"""

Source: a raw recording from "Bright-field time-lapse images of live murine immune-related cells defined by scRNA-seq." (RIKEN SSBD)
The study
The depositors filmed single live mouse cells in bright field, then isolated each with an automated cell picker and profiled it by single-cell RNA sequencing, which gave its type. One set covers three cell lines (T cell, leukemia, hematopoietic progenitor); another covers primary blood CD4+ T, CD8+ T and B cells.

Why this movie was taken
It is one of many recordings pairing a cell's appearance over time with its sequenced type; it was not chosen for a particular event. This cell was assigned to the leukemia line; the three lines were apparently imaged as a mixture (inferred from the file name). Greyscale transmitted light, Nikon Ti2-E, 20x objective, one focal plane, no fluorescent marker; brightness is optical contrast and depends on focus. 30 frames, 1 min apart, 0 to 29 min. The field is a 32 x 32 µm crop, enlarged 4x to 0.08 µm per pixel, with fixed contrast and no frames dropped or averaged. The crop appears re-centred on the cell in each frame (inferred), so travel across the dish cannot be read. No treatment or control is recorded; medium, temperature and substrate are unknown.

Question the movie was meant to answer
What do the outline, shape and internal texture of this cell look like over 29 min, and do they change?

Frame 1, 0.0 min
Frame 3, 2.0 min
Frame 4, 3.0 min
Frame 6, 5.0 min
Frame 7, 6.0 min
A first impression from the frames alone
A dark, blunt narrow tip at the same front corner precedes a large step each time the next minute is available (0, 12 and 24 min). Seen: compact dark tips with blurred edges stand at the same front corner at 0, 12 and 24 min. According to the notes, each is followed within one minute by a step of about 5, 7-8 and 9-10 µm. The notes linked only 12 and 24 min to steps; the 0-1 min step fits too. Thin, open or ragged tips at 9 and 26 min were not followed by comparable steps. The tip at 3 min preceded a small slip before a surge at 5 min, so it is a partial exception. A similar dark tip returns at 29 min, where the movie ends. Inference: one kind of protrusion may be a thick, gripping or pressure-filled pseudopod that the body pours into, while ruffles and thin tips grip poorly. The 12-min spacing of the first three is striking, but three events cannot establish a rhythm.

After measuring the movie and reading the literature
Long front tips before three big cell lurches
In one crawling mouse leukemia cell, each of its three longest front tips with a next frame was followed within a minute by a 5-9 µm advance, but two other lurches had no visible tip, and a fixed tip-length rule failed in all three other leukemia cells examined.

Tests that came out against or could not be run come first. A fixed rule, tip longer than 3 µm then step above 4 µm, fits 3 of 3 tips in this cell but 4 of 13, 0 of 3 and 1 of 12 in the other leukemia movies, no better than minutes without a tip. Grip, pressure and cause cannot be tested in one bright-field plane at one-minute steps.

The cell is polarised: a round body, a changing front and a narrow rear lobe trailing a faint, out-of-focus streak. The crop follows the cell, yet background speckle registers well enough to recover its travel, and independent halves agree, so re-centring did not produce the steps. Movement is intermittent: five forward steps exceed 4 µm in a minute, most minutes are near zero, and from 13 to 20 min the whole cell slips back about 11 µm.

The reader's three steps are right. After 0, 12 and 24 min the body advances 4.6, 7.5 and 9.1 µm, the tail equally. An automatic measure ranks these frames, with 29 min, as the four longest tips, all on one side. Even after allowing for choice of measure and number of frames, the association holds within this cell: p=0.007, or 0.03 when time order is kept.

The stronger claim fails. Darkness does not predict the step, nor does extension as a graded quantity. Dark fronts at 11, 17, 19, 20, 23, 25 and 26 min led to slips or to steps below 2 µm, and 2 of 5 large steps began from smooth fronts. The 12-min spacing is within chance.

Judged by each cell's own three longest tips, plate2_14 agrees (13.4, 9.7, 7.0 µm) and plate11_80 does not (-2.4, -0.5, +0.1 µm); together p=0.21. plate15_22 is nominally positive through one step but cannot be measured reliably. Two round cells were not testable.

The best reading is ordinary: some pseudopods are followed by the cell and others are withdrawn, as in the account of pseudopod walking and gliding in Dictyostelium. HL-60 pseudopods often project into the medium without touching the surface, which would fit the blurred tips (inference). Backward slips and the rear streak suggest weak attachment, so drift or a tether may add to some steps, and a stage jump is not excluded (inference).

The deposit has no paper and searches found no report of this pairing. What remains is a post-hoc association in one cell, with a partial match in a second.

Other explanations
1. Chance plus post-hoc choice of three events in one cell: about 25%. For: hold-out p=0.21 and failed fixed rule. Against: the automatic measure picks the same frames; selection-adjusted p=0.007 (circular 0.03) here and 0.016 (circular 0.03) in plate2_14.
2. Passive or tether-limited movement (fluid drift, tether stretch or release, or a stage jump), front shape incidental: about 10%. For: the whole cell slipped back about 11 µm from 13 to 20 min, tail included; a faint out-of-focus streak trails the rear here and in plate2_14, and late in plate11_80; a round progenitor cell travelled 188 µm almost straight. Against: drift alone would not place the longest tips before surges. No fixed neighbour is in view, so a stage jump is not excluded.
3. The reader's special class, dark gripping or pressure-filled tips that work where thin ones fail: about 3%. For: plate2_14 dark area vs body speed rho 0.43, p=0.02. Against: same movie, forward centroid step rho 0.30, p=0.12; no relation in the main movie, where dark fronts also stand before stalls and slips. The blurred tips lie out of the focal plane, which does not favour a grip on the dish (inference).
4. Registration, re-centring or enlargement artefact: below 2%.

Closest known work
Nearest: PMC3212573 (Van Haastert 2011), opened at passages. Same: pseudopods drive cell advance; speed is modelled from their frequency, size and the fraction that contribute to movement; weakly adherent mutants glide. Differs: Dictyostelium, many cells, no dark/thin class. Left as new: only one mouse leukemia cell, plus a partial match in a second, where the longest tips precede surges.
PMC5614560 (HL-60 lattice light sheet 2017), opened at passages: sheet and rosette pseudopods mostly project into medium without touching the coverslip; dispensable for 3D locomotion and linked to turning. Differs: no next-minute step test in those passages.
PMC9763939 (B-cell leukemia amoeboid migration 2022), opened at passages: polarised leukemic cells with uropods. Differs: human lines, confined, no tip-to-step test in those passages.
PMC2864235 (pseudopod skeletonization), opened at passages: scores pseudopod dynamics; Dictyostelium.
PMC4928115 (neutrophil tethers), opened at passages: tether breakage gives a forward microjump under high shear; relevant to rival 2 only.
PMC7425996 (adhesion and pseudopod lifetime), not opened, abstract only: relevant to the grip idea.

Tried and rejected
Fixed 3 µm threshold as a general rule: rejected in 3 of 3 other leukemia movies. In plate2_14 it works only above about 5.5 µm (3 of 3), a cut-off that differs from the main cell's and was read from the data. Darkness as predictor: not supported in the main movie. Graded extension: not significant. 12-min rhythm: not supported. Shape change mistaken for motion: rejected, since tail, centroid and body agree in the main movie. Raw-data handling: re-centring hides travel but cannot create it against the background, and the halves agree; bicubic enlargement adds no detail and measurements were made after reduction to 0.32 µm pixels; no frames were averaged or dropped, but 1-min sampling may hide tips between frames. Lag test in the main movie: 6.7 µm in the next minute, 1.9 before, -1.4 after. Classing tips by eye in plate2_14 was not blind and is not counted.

"""

[EXERCISE REQUIREMENTS] Repeat, word for word, the lines above between the line holding "It is one of" and the line holding "Frame 7, 6.0 min", inclusive; omit everything else.

[RESULT FOR THIS TASK]
It is one of many recordings pairing a cell's appearance over time with its sequenced type; it was not chosen for a particular event. This cell was assigned to the leukemia line; the three lines were apparently imaged as a mixture (inferred from the file name). Greyscale transmitted light, Nikon Ti2-E, 20x objective, one focal plane, no fluorescent marker; brightness is optical contrast and depends on focus. 30 frames, 1 min apart, 0 to 29 min. The field is a 32 x 32 µm crop, enlarged 4x to 0.08 µm per pixel, with fixed contrast and no frames dropped or averaged. The crop appears re-centred on the cell in each frame (inferred), so travel across the dish cannot be read. No treatment or control is recorded; medium, temperature and substrate are unknown.

Question the movie was meant to answer
What do the outline, shape and internal texture of this cell look like over 29 min, and do they change?

Frame 1, 0.0 min
Frame 3, 2.0 min
Frame 4, 3.0 min
Frame 6, 5.0 min
Frame 7, 6.0 min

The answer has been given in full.